Least do we realize that we would look the way we are, and an expression on our face is actually the reflection of what we are from within? We can camouflage the exterior, but what can we do to the interior. Our goodness or badness, generosity or animosity, or love or hatred, all show somewhere here or somewhere there on our bodies. If we are good from within, our face reflects a mesmerizing state of goodness; if we are not, we clearly show it through our expressions.
It is this body we always give a helping, and not to what lies beneath it. This way we only answer some deep-rooted anxieties in our psychology, and do not provide a solution to them. We keep on spinning answers for these anxieties, until we run out of them as we advance in age. Try as you might, you can’t camouflage old age. We fail to achieve ageless beauty. The reason being that we failed to recognize it when we were young. Ageless beauty, says Ayurveda, comes from within.
Ayurveda values inner beauty as much as it does value outer beauty.
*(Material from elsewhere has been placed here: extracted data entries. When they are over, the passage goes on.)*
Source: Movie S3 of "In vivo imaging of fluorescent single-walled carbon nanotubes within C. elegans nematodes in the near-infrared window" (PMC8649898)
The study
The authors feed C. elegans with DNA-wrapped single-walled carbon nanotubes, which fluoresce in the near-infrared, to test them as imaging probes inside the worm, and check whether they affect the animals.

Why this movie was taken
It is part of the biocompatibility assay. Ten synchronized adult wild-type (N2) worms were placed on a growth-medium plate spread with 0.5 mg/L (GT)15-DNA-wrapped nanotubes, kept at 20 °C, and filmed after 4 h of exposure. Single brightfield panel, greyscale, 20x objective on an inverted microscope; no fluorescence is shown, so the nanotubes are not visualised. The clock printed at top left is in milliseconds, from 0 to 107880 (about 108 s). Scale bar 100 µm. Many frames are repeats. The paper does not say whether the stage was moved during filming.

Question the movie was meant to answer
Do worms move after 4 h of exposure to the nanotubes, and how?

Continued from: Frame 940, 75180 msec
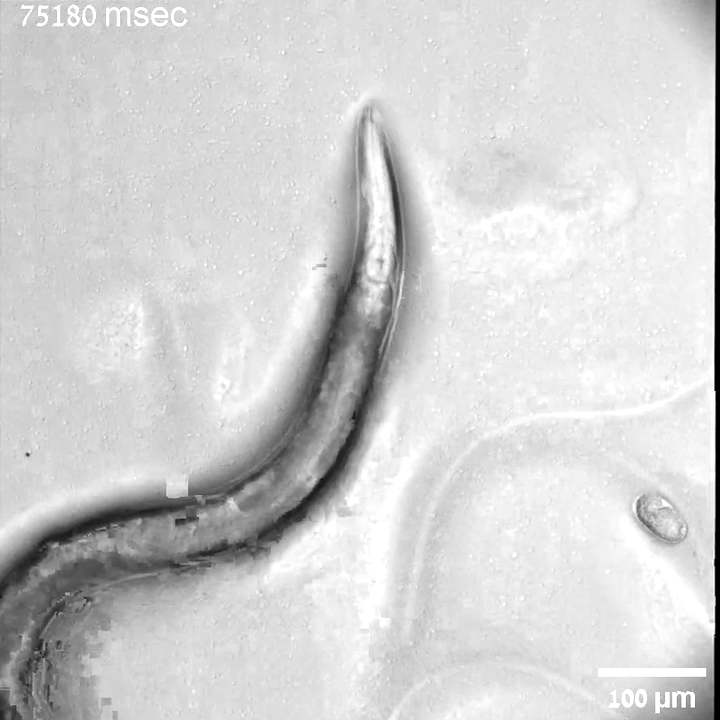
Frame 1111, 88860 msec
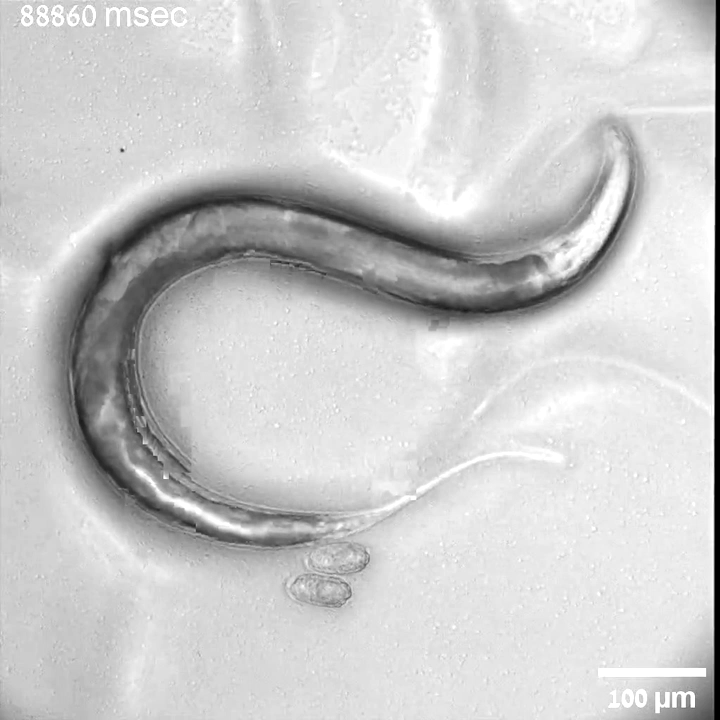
The worm gives up the ventral bend, so the new forward run suggested earlier does not follow. Measured against the egg and the debris speck, the rear of the pharynx retreats roughly 150 µm by 77.6 s. The head then hooks dorsally during a short forward push of about 80-90 µm, but a second reversal of nearly 200 µm follows by 84.3 s, leaving an empty groove.

This time dorsal drive wins. By 86.7 s the body forms a deep dorsal C, the second such turn, with nose and tail about 130 µm apart. The worm then crawls forward at roughly 65 µm/s while the head swings ventrally, and the tail leaves a thin trace. Opposite bends now coexist along one body, so dorsal and ventral muscles are probably alternating in sequence again as the wave travels back.

A faint mark near the expected vulval position lies on the outer flank, supporting the dorsal reading. A narrow bright line in the rear is probably the intestinal lumen. The egg pair by the tail is probably the one seen earlier; no new laying is seen.

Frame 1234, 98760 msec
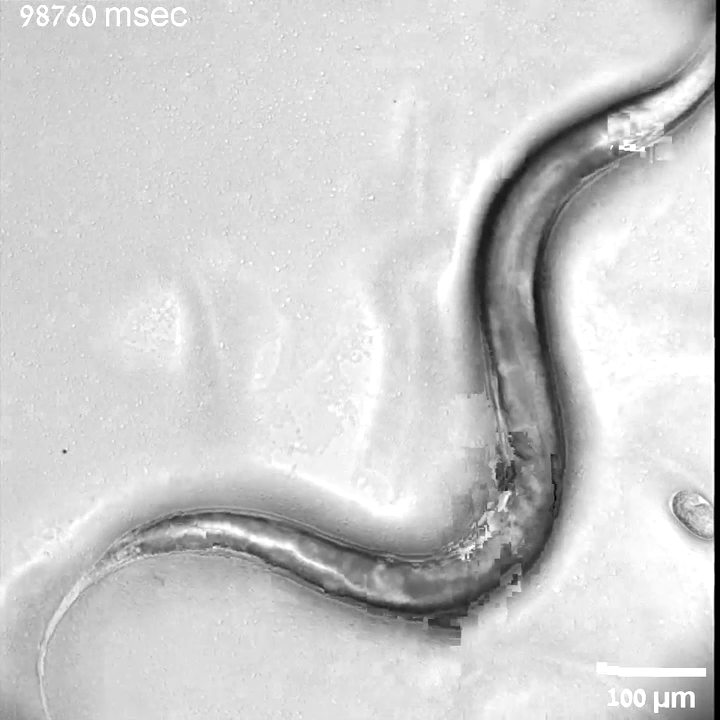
The worm interrupts a forward run with one reversal, then uses a ventral bend to set a new course. Measured against the eggs, the rear of the pharynx first advances roughly 340 µm in 3.4 s, while the head swaps its ventral bend for a dorsal one. The worm then backs up by about 180-200 µm before 95.4 s, and its head hooks ventrally. Forward crawling resumes at roughly 85-105 µm/s, carrying the trunk into that bend while the head begins a dorsal one. A notch about 550 µm behind the nose, on the flank that becomes concave, supports the ventral reading.

Three alternating bends now span the body, so the full travelling wave is restored. In other work, short reversals usually lead to shallow turns and long ones to omega turns, probably because the command circuits engage turning neurons more strongly as reversals lengthen; this turn fits that pattern. Speed stays within the earlier range, so there is no clear fatigue after nearly 100 s. No new egg is recognisable, but compression hides the expected vulval region at the end.

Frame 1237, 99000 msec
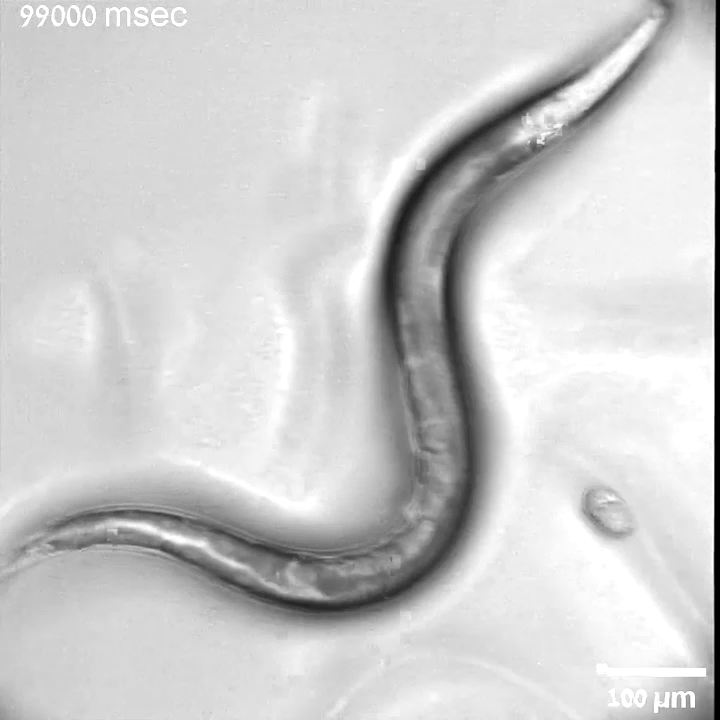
The worm has almost stopped advancing, yet it keeps its three alternating bends. Nearly all the displacement over this quarter second is a stage shift, because the egg and the agar ridges move with the trunk. Against them, the rear of the pharynx and the mid-body contents advance by less than about 8 µm, whereas the previous pace would have carried them 20-25 µm. Forward drive has therefore probably eased, either as a brief pause or before another reversal, although compression in the earlier frame limits this reading. Held muscle tone or friction with the agar could equally keep the posture.

The sharper view resolves a fold running inward from the concave mid-body flank, about 515 µm behind the nose. It is probably the vulva, which supports reading the latest turn as ventral. Lumpy, rounded contents just behind it are consistent with retained embryos. No egg lies beside it, so the previously hidden region shows no sign of fresh laying.

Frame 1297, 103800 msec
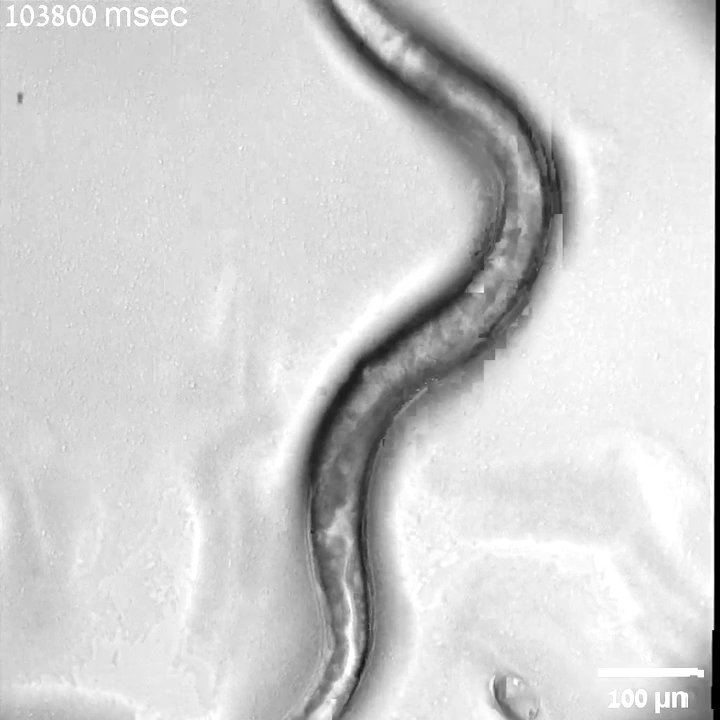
The worm resumes its forward run after a hesitation, turning its head onto a ventral course. Measured against the egg, the rear of the pharynx gains about 40 µm by 99.7 s, then only about 10 µm in the next second while the nose swings dorsally. The possible reversal raised earlier is not seen. The nose then sweeps roughly 130 µm ventrally, and the pharynx accelerates from about 90 to perhaps 130 µm/s before seeming to slow near the end, where compression limits the reading.

The trunk follows the head around this bend, while the dorsal bend behind stays almost fixed on the agar as successive body segments pass through it. Dorsal and ventral muscles are therefore probably still contracting in sequence, with B-type neurons likely passing the bends backward.

A dark notch roughly 500-550 µm behind the nose, probably the vulva, now lies on the outer flank of that dorsal bend, supporting the ventral reading. No new egg lies beside it.

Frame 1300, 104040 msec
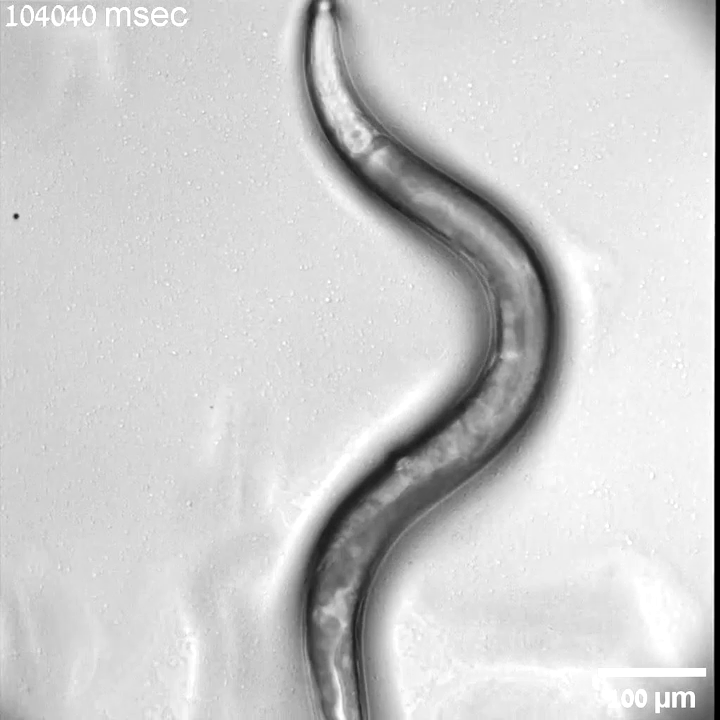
The worm keeps crawling forward along its established wave, and its head already carries the next dorsal bend. Much of the displacement is a stage shift. Measured against the debris speck, the vulva-like notch and internal gut marks advance roughly 30-45 µm in 0.24 s, or about 125-190 µm/s, while the trunk bends stay nearly fixed on the agar. Compression in the earlier frame could inflate that speed, but the slowing suspected before is not supported.

The notch, about 550 µm behind the nose, is leaving the dorsal bend for the ventral one ahead. Muscles at that level are therefore probably switching, with dorsal ones relaxing as ventral ones contract.

The sharper view resolves lumpy, rounded contents between the notch and a bright cross-line some 400 µm behind the nose. These are probably embryos in the anterior uterus, and the line, seen earlier as a tissue boundary, may mark its front end near the spermatheca. No new egg lies beside the notch.

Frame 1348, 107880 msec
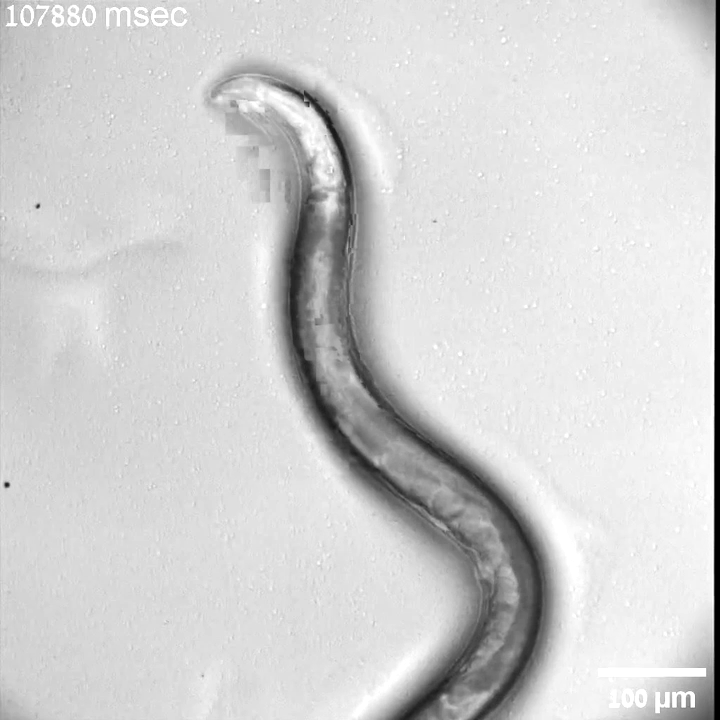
The worm is still crawling forward at the end of the movie, but in a slower, halting run, and its head finishes in a ventral hook. Measured against the debris speck, the rear of the pharynx advances about 75 µm by 104.8 s, nearly stalls for half a second, creeps on, then regains roughly 80 µm/s. The nose swings dorsally until about 106 s, then ventrally, covering nearly 100 µm in the last 0.7 s and leaving an empty imprint on its dorsal side. Ventral head muscles have probably contracted as dorsal ones relaxed; this may start a turn or be a passing swing.

The mid-body's ventral bend stays fixed on the agar while about 200 µm of worm slides through. The vulval region has now entered its inner flank, supporting the muscle switch predicted earlier. No new egg is seen.

After 4 h this animal can thus crawl, reverse and turn both ways, with no visible paralysis, but one worm without its control cannot exclude subtler effects.

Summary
The adult worm crawls by contracting its dorsal and ventral body-wall muscles alternately. From other work, command interneurons choose direction, motor neurons and stretch feedback pass each bend along, and the agar groove turns the bends into thrust.

At 0 s the front half of the body holds a smooth, shallow S. Between about 2.4 and 6.2 s the worm backs up roughly 600 µm in two stages, then slides through an omega-shaped loop by 9.4 s. It reverses again and, by 11.8 s, coils until its head crosses its own body. Further reversals and turns follow at 14-19 s and 24-28 s. One egg appears beside the vulval region at 22.1-22.3 s and two more at 30.3-30.5 s. From 37 to 66 s short forward runs (up to about 200 µm/s) alternate with reversals; the head often bends without committing the body to a turn. Deep dorsal bends follow reversals at about 69 and 86 s, while the worm is back beside its own eggs. From about 95 s it mostly crawls forward, with brief hesitations, until the end at 107.9 s. Bends pass smoothly along the body throughout.

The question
The movie answers partly. This worm clearly moves: it crawls forward (39.4-41.6 s, 96-107.9 s), reverses (2.4-6.2 s, 31.7-38.5 s), makes an omega-type turn (by 9.4 s) and bends deeply dorsally (69 s, 86 s). Measurements against eggs and debris separate this from stage shifts, which run along two fixed axes as if the stage was moved to follow the worm. Opposite bends along one body at 60.1, 88.9 and 107.9 s show retained wave coordination, so there is no visible paralysis or obvious fatigue.

The paired control movie (0.1 M NaCl, matched by file order) also shows one worm that crawls, reverses at least seven times, bends deeply and comes to have two eggs beside it. Frequent reversal and turning are therefore not peculiar to the nanotube worm. One worm per condition, without a pre-exposure record, still cannot show that movement is normal. No frame confirms the treatment or nanotube uptake, and compression limits speed measurements.

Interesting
*Frequent direction switching.* The worm reverses about thirteen times in 108 s, which is well supported, although the count depends on where a halting reversal is split. The control's repeated reversals argue for a shared cause, such as local search or responses to light, handling or stage jolts, but a nanotube effect on the rate is not excluded. Blinded tracking of many treated and control worms on a still stage would separate these; touch-insensitive *mec-4* mutants would test the jolts.

*Deep turns to both sides.* The head-crossing coil resembles a delta turn, which in other work reorients the worm dorsally by over-turning through the ventral side (PMC5030097). Two later turns reach the dorsal side differently, through open dorsal Cs, whereas omega turns are ventral. I am fairly sure of the sides, because freshly laid eggs and the vulval notch lie on the same flank. A ventral-cord marker would settle it, and calcium imaging of SMD and RIV neurons could show what sets the turn's side.

*Egg laying in forward runs.* Three eggs appear on bare agar as the vulva passes, in two events about 8 s apart, and rounded contents suggest more are retained. Laying is almost certain, though expulsion falls between frames. Both events come during forward crawling, which fits other work in which HSN neurons drive egg laying and raise forward speed together (PMC10081309); the neurons are not imaged here. HSN and vulval-muscle calcium imaging during tracking would test it; brood counts and hatching would test reproductive effects.

Beauty, it adds, is based on good health. What is more important is that whenever Ayurveda recommends an external application to enhance your looks, it always has some degree of effect that it exerts internally on you. Henna, for example, is a hair-coloring agent and vitalizer for of us, but when it remains on the scalp and remains in contact for long; it does more to our internal health than what meets the eye. Lifestyle changes, another thing Ayurveda recommends, make you look good naturally than become good artificially. Haven’t you ever come across simple-looking, down-to-earth people who impress upon, and look good to you, in the first very instance? They are the ones who carry an inner, positive influence as a beautiful mark on their faces. Beauty is nothing but a mindset, and you are actually a positive or a negative mindset when you look beautiful, or do not.